Like most parents, as I watch my kids grow older, I sometimes get sad about not having any more babies. I lament the fact that I will no longer have an infant who can fit into my favorite pair of baby booties. I grieve a little bit when I think about how in a short matter of time, I won’t have any children small enough to carry around in my arms. I sort of dread the day my kids no longer want to lay in bed with me and read books together out loud. These feelings are enough to make me question whether having two kids is enough, or if I should maybe think about having more.
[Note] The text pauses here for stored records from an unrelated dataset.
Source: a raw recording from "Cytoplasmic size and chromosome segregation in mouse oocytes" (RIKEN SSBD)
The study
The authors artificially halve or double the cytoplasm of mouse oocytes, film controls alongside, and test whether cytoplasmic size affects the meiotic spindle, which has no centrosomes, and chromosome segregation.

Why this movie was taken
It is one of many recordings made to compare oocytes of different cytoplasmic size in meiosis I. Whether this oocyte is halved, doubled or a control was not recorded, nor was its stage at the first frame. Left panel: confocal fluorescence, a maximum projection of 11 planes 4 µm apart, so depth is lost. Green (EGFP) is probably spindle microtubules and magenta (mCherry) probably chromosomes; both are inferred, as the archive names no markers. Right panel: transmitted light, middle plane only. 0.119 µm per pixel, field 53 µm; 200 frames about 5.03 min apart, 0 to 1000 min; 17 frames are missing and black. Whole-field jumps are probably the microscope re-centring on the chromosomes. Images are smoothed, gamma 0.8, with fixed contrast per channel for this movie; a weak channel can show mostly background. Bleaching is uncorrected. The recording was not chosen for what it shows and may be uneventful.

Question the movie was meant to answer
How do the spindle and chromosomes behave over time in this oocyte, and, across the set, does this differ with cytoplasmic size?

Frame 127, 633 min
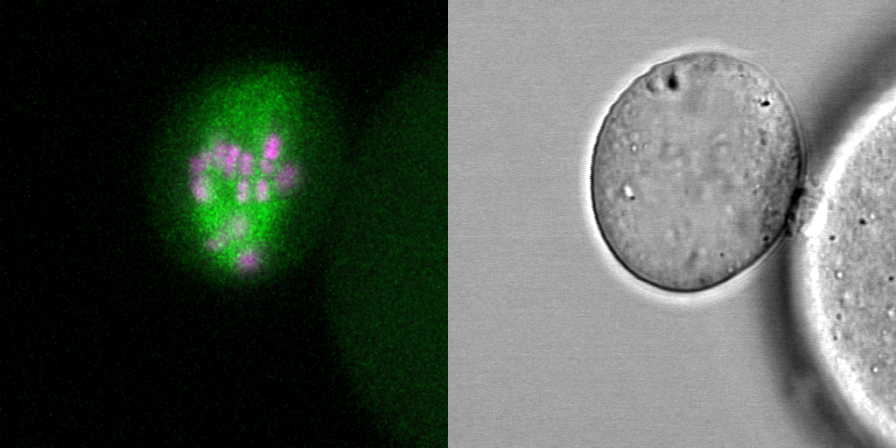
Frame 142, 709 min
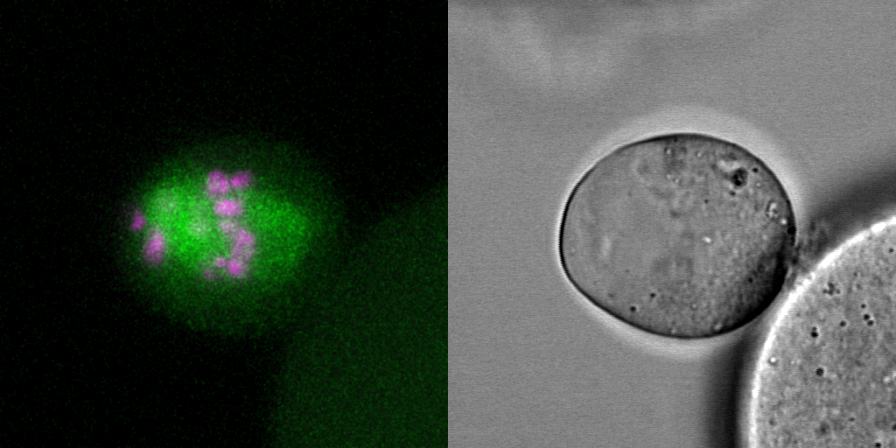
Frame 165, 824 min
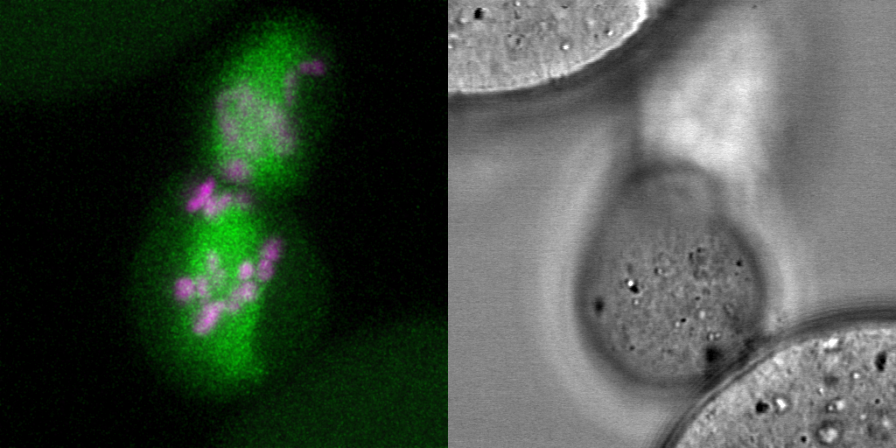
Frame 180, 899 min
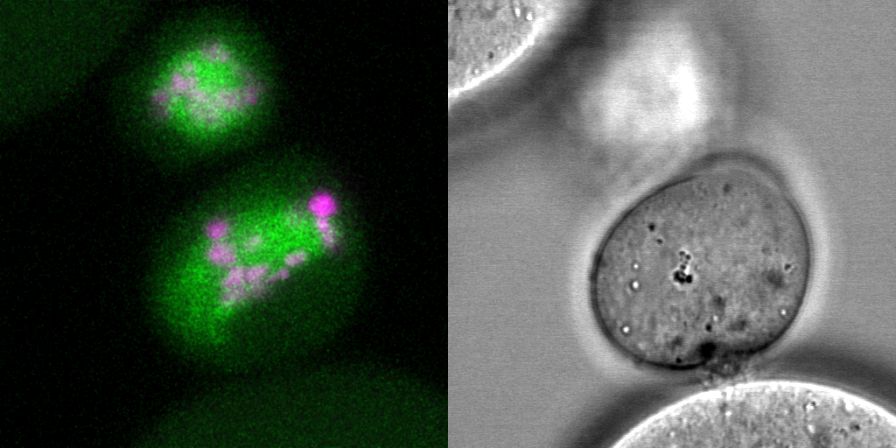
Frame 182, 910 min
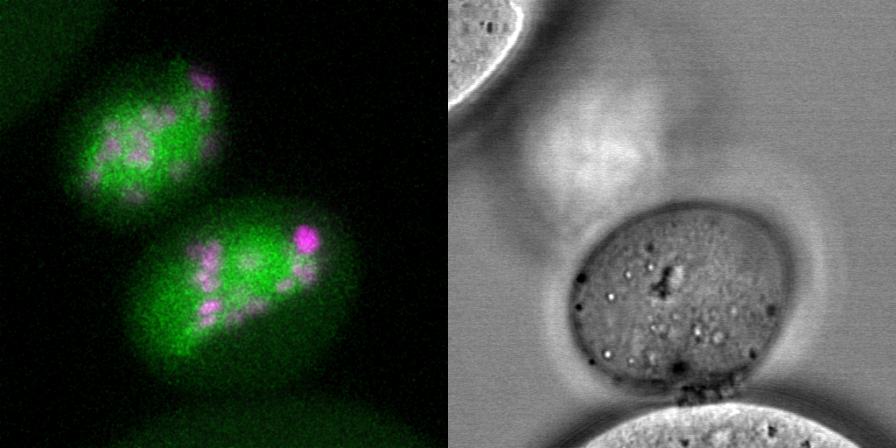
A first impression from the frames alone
The polar body spindle is about as long as the pre-anaphase oocyte spindle despite a far smaller cytoplasm. Seen: the polar body spindle reaches about 25 µm in a cell about 25 by 28 µm, nearly pole to cortex. The oocyte's meiosis I spindle measured about 23-25 µm at 342-377 min (up to 35 µm earlier) in a cell about 60 µm across. Those diameters imply roughly a tenfold or greater volume difference. Width differs more (about 12 versus 17 µm). Inference: length may scale weakly with cytoplasm while width or microtubule mass falls, or the cortex may set the length. This bears directly on the study's size question with an internal comparison. Caveats: the stages differ (meiosis I versus II-like), chromatin content differs, and tilt may shorten the oocyte spindle.

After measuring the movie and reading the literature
One polar body spindle nearly matches oocyte's length
In one mouse egg the polar body, with about a thirteenth of the egg's volume, built a division spindle almost as long as the egg's own had been, but only one of five polar bodies measured did so against its own egg and three had clearly shorter spindles, so no general rule about cell size follows.

The decisive measurements, 3D spindle size in polar bodies and their own meiosis II oocytes, cannot be made from these projections, and the one true sibling pair measured goes against equality.

After the first division the polar body of this oocyte re-forms a spindle and keeps it for hours. The first reader saw that it is about as long as the oocyte's meiosis I spindle. In the pixels it is 20.1 µm long (54 frames, maximum 22.7) and 9.9 µm wide. The oocyte spindle was 21.5 x 15.2 µm just before anaphase, but 26.6 x 14.7 µm about two hours earlier and 32-34 µm at its peak. So the length ratio is 0.93, 0.76 or about 0.6, depending on the reference. The cells differ about 13-fold in volume (calculated).

The near-match is not general. Of five polar body spindles in three movies, only this one comes near its own oocyte's meiosis I spindle. The neighbour's in the same movie is 10-15.5 µm, a shrivelled one in L24 is 11-12 µm, and that in L44 is 11-14 µm against its oocyte's 18-21.6. The fifth, in L24, is 16.1 µm. The L44 polar body is also smaller (20-21 µm) and was failing, so length scaling among small cells is not excluded. L15 makes no polar body.

The idea that width falls with cytoplasm fails a fairer comparison. In L24 a polar body and a meiosis II oocyte lie in the same frames, again about 13-fold apart in volume. Their spindles are 16.7 x 9.3 and 15.7 x 8.8 µm when mostly side-on, with a ratio of 1.05-1.06 at four thresholds. This is one pair, and the polar body is probably the neighbour's. Oocytes themselves go from 12-13 µm wide in meiosis I to 8-9 in meiosis II. The narrowing thus accompanies stage and chromosome content; which of these causes it is untested.

Projection could create part of the match by foreshortening the oocyte spindle. Chromosome spread along its axis did not grow as it shortened, which argues against tilt as the whole cause. The polar body spindles tilt too, and the short ones may be partly end-on or out of focus.

The nearest opened paper, PMC4728387, already argues that volume does not set mouse meiotic spindle size; PMC8774166 reviews an upper limit in large cells. What is left is a handful of polar body spindle lengths with mixed results. The source's full text could not be read. It is a small new case of a known kind.

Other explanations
1. Length does scale with cell volume in small cells: the two larger measured PBs (about 25-27 µm) have 16-20 µm spindles and the 20-21 µm PB (L44) has 11-14. Not excluded, about 30%; confounded because the L44 PB was failing; the other two short-spindled PBs were not sized.
2. Choice of reference: MI was already short. Partly true: ratio 0.76 against frames 45-59. Tilt as a contributor about 30%; disfavoured as the whole cause by chromosome spread and by L15, which holds 20-23 µm with an edge-on plate.
3. The cortex sets length. For: main PB poles lie near the cortex and one bulges. Against: the L24 spindle (16-17 µm) does not span its PB of about 25.6 µm. About 15%, main movie only.
4. The main PB spindle is abnormal or stretched: chromosomes sit at one pole and one half is dimmer. About 35% as a contributor.
5. The PB inherits concentrated midzone material. The midzone enters the PB; effect untested, about 15%.
6. Threshold artefact: unlikely for main (20, 40, 50%) and L24 (30-60%); it does matter in L44, where a fading spindle gives 13-21 µm at 30%.
These are not mutually exclusive.

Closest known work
PMC4728387 (opened), nearest: mouse/pig germinal vesicle exchange; concludes ooplasmic components, not volume, set meiotic spindle size; mouse MI 36.2 and MII 30.5 µm, fixed. Same: size not explained by volume, MII shorter than MI. Differs: between species, no PB measurement in the passages read. Left as new: live lengths of PB spindles, in five cells with inconsistent results.
PMC8774166 (opened): review; spindle size has an upper limit in large embryos and scales in smaller cells. Same principle, and it allows scaling among PBs. Differs: mitotic embryo spindles.
PMC7341875 (opened): mouse MI spindle 33.6 µm in controls, longer without wider after Nampt loss. No PB spindle in the passages read.
PMC12800424 (opened): DNA-to-cytoplasm ratio and spindle defects in mouse embryos. No PB spindle length in the passages read.
PMC12457643 (opened): EGFP-Map4 and H2B-mCherry in a related paper; fits the inferred markers.
PMC6680117 (not opened, abstract): live MII chromosomes.

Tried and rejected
Multi-Otsu segmentation switched background classes between frames; replaced by a local-ring background. Main PB after frame 187 rejected (dim half lost). Green-channel ellipse for main PB width rejected because it tracks the spindle halo. L15 cell size rejected: depends on threshold (about 48-71 µm). L24 before frame 164 not paired: MII spindle end-on. The first L24 comparison (hand-picked frames, 17.0 against 16.2) is replaced by all usable frames, which show the PB spindle slightly longer; the frames are repeats of one pair, so no statistical test is claimed. L24 frames 164-185 still include tilted MII views. The L24 PB was followed through field jumps and is probably the neighbour's. Neighbour PB in main: edge of focus, irregular outlines. Integrated microtubule mass not compared: maximum projection does not preserve it. Ten literature searches used; none found a measured PB spindle length.

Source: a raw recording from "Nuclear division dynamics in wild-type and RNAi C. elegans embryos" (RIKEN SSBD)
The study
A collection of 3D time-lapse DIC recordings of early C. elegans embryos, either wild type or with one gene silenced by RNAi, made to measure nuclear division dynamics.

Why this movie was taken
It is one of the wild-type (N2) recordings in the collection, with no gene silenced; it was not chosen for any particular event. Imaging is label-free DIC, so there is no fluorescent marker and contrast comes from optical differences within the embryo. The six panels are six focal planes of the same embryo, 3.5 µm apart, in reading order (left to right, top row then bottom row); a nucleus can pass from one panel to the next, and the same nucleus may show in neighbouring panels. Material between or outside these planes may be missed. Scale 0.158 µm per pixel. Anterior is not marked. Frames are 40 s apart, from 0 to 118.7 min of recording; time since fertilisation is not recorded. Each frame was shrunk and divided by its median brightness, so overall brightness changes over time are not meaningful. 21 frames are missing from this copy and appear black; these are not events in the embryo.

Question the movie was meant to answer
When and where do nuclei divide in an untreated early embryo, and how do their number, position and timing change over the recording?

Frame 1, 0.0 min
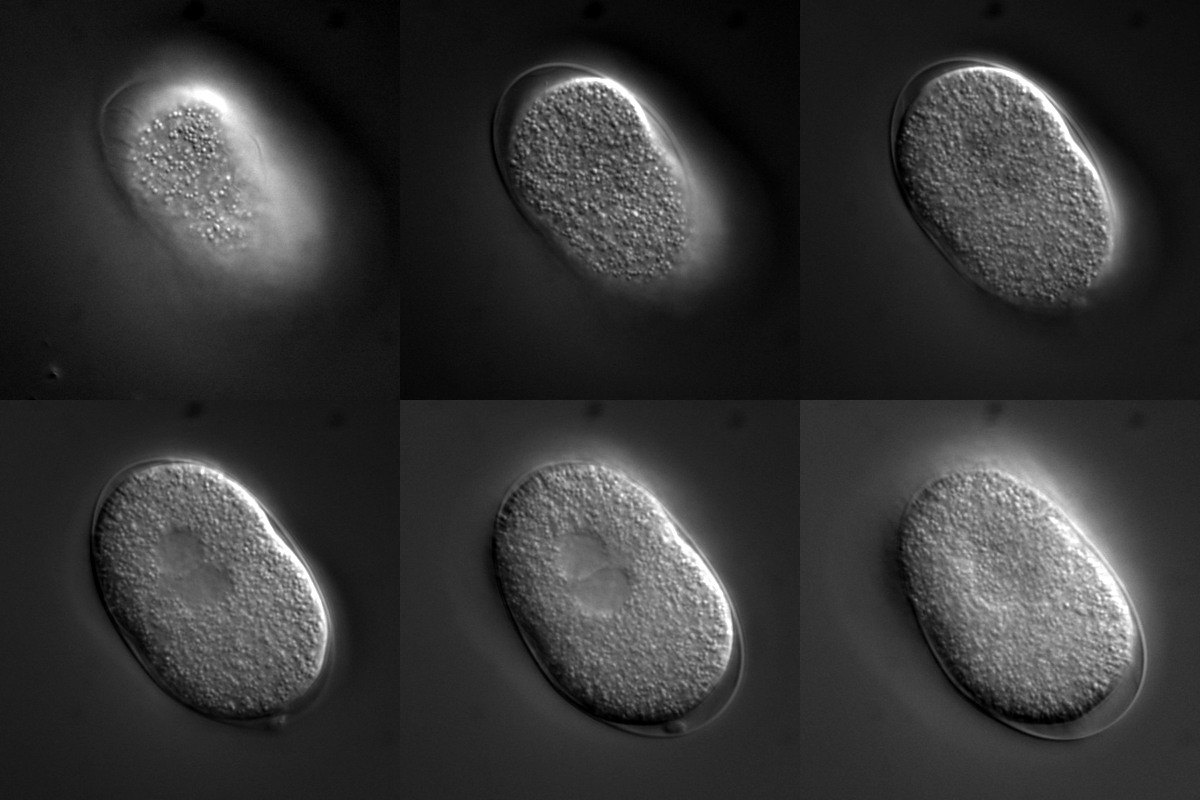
The embryo is a one-cell *C. elegans* zygote (P0) inside its eggshell, with the egg and sperm pronuclei already together but not yet in mitosis. Yolk and lipid granules pack the cytoplasm and make it rough in DIC. The pronuclei exclude them, so they stand out in the two deeper planes as two smooth, abutting discs with a boundary still between them, which suggests that both nuclear envelopes are largely intact. No spindle or cleavage furrow is visible.

From other work, microtubules from the sperm-derived centrosomes bring the pronuclei together, usually in the posterior half. The pair then centres and rotates, placing the centrosomes on the long axis. The envelopes break down, and PAR polarity pulls the spindle posteriorly, giving a larger AB and a smaller P1. Later divisions are asynchronous, with AB descendants generally leading the P lineage.

Here the pair lies slightly off centre along the long axis, so centration may be unfinished. The nearer end is perhaps posterior, and a small body at the opposite end, possibly a polar body, would fit that. The first division's asymmetry can test this guess. With no gene silenced, the recording can show the normal timing, position and number of nuclear divisions.

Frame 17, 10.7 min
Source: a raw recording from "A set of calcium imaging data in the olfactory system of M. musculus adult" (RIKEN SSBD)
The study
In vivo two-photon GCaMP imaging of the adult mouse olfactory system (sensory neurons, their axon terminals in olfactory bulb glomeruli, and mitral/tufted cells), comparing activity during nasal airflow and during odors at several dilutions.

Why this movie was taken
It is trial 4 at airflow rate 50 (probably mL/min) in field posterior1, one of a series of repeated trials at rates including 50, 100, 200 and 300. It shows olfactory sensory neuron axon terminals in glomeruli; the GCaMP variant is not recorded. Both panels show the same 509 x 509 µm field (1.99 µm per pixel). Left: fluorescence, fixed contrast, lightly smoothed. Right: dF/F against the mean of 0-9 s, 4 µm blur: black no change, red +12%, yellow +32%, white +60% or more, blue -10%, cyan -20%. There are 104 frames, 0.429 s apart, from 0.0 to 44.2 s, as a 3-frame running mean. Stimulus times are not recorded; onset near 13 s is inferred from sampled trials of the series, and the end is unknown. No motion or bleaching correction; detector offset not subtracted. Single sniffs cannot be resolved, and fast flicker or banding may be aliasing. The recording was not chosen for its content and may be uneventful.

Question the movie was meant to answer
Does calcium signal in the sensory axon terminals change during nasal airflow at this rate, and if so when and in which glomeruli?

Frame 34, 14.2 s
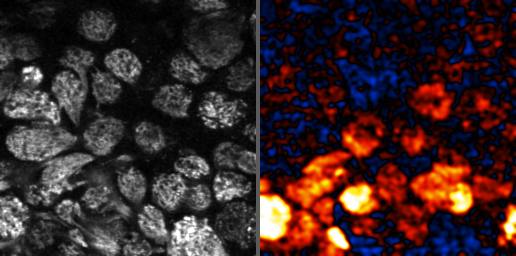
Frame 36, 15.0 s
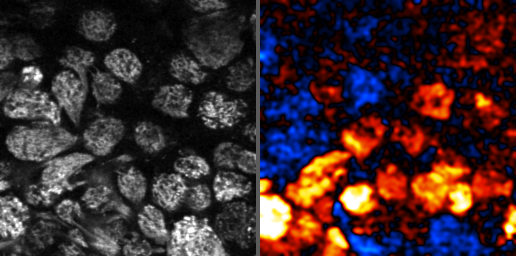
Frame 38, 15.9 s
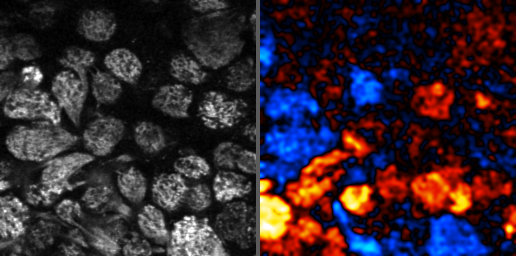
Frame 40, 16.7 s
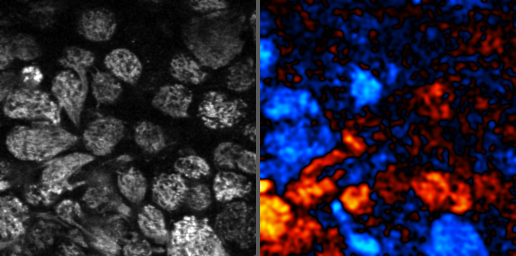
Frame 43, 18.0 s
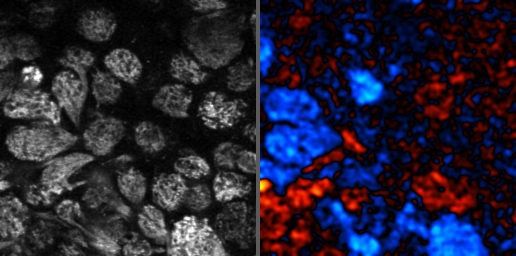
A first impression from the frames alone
An incoming axon bundle and its looped head lose calcium together beside strongly excited terminals. A thin dip appears along the bundle by 14.2-15.0 s, possibly as early as or earlier than the glomerular dips, and reaches about 16%. By 21.0-22.3 s the remaining dip forms an arch that matches the small loop at the head of the streak in the fluorescence panel, and traces of it last to about 33.9 s. Presynaptic inhibition acts at terminals, so a dip in the axon shaft points to fewer spikes leaving the nose. If the loop is the small target of these axons, a whole receptor-specific path may be reduced. That assignment is a guess. A narrow streak is also the structure most sensitive to slight displacement.

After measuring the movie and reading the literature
Neighbouring smell-nerve structures respond oppositely to nasal airflow
In six of six recordings of one field in a mouse's smell centre, a small knob of smell-nerve fibres lost calcium signal just as airflow began while the loop beside it gained signal, so the two do not act as one dimming pathway as first proposed.

Three tests that the larger claim needs could not be run: tracing the fibres in depth, imaging a calcium-insensitive channel, and blocking inhibition or recording the cells in the nose. What follows concerns one field, presumably in one animal.

A dip is present beside the excited glomerulus, but the loop does not share it at onset. In the main movie the knob at the right of the loop falls by 22%, the strand below it by 17% and the bright patch by 20% in frames 39-44, against baseline variation of 2-4%. As airflow begins the knob darkens while the loop, a few pixels away, brightens. With a baseline just before onset this holds in 6 of 6 movies, each beyond its own pre-stimulus range. With the displayed 0-9 s baseline it holds in 5 of 6, since trial 3 drifts downward first. At rate 50 the loop later falls below baseline in 4 of 4 trials, and the arch seen at 21-22 s is that fall added to the knob's remaining dip.

Could the processing have made this? Shifts are at most 0.28 pixel, worth at most 2.5% at the knob. Simulated blur darkens knob, loop and patch together and cannot brighten the loop. Detector undershoot does not fit, because the rate-50 dips deepen after the bright signals on the same lines have faded. The running mean blurs timing and removes any claim that the bundle leads: strand, knob and patch start at frames 34-35 and dipping glomeruli at 34-36. A true change of plane cannot be excluded from one plane, and defocus could add to the late shared fall.

Some measurements go against a single dipping shaft. In 300_2 the thin streak is excited at its loop end, flat in the middle and reduced at the patch end. In 100_1 it does not exceed noise. Nearby dark tissue also dips, so out-of-focus light matters there. The knob tracks a separate glomerulus (0.80) nearly as well as the patch (0.82), so a shared time course does not prove connection.

I infer neighbouring sensory axon groups with opposite calcium changes during airflow. Whether the fall reflects fewer spikes from the nose or inhibition in the bulb is untested.

The record has no paper text and the probable source, Iwata et al. 2017, was not found in the open collection. The nearest paper I opened, PMC13116878, already describes an airflow-dependent glomerular baseline with room to decrease. What is left as new is the opposite sign in two adjacent axonal structures.

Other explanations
1. First reader's version, one reduced path ending in the loop: about 4%. For: the late arch covers loop and knob. Against: opposite signs at onset in 6 of 6 movies.
2. Lateral displacement: about 1%. Shifts of at most 0.10 px (main) or 0.28 px (any movie) give at most 2.5% at the knob; even 1 px gives at most 10%.
3. Axial shift or defocus: about 5% for the onset contrast. Simulated blur lowers knob, loop and patch together and so cannot make the loop rise. It remains possible for part of the late fall shared by all three; a true change of plane cannot be simulated from one plane.
4. Detector undershoot after bright pixels on the same scan lines: about 2%. The knob and patch dips are deeper in frames 39-44 than in 34-36 in all rate-50 trials although the left-row signal has fallen 3-6 fold.
5. Blood absorption: about 5%. Opposed neighbours and a dip following the structure outline argue against; no inert channel.
6. Out-of-focus light: contributes. Dark tissue NE of the streak dips 6-17% in the 50 trials. For knob and patch the within-region slopes stay negative. For the thin streak it is live: middle-third ridge contrast in frames 39-44 is within one null SD in 50_4 and 50_2, +2 SD in 50_1, negative in 50_3, 100_1 and 300_2, the last contaminated by a bright flank.
7. Bleaching or drift: about 2%. Detrending keeps the onset signs in 6 of 6 movies.
8. Presynaptic GABA-B/D2 inhibition against fewer nasal spikes: not separable here.

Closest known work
Nearest opened: PMC13116878 (passages). Basal glomerular calcium depends on OSN spiking and nasal airflow, and its heterogeneity allows graded decreases; it cites Iwata 2017 among papers finding airflow responses in about 50% of glomeruli. Same: an airflow-sensitive baseline that can fall. Left as new: opposite changes in two adjacent axonal structures at flow onset, in one field.
PMC7335155 (opened by passages): OSN terminals with GCaMP3; inhibitory responses are easier to detect in glomeruli than in OSN somata, and GABA-B/D2 suppression is discussed. Differs: odors, no axon strands.
PMC11021479 (opened by passages): suppressed boutons, but of cortical feedback axons.
PMC8270923 (not opened, listing): differing presynaptic activity within single glomeruli of Xenopus larvae.
Inagaki et al. 2020 on widespread inhibition in mouse OSNs: cited in PMC7335155, not opened.

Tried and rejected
Displacement: rejected by registration and simulation. Saturation: negligible. Blur as the cause of opposite signs: rejected. Scan-line undershoot: rejected. Drift: detrended, onset signs kept. Joint bundle and loop dip at onset: rejected. Bundle leading glomeruli: not resolved. Joining knob to patch by correlation: not specific. Uniform dipping shaft: not supported. The last literature query was refused, no searches left.

I know that by “only” having two, I’m missing opportunities to snuggle. I’m missing out on giving more belly buttons raspberries and nibbling more tiny little toes. I’m missing out on more arms around my neck and legs around my waist, on secret handshakes and tender touches. I’m missing out on one, two, three, wheeeeeeeeeeeees, when my husband and I each grasp a little hand between us and lift up at the same time.
If I had more children, I’d enjoy more picnics at the park. I’d enjoy more cups of fake tea, sipped from fake china teacups, served from fake kitchens. I’d sing more ABC’s and count more 1,2,3’s. I’d spend more time looking at the moon and marveling at the trees. I’d literally stop and smell more roses. Children bring exhilaration and joy to the ordinary and mundane.
I know if I had more children I’d get to watch another person become themselves. That inspiring, wonderful, messy, ugly, beautiful process. Watching one kid grow up is the most amazing thing, and watching another is equally fascinating. Equal, but not identical. It doesn’t feel like going through events in duplicate because each child experiences the same developmental stages so differently.
Even with all of those truths, I’m happy to only have two.
I’m glad I only have two when one whines while the other screams. I’ve got plenty of kids when I do the laundry and the dishes and I clean the crumbs from the floor. Two is an abundance when one says, “I hate you” and the other screams, “Go away!” Two is enough during those times that I wonder if maybe this will be the day that I actually lose my mind.
I’m glad I have two because I’m able to find balance. I have the energy to be a wife and mom, and sometimes, also to just be me. I can sneak in a workout. I can have a hobby. I can afford a latte. I can breathe for a moment. Ommmmmm.
A friend of mine once told me that she thought the world was made for a family of four. I think she might be right. Our family can conveniently fit in any booth, or at any table, in a restaurant. We can all squeeze into any vehicle, even if a tad tightly. We can all share a hotel room with two queens and fit comfortably. I have two arms to hold my two girls, one on each hip. I’ve got two legs, so when my kids sit on my lap there are two built-in seats for their two little booties.
There are many reasons why more could be merrier, but for me, four seems to be a good fit.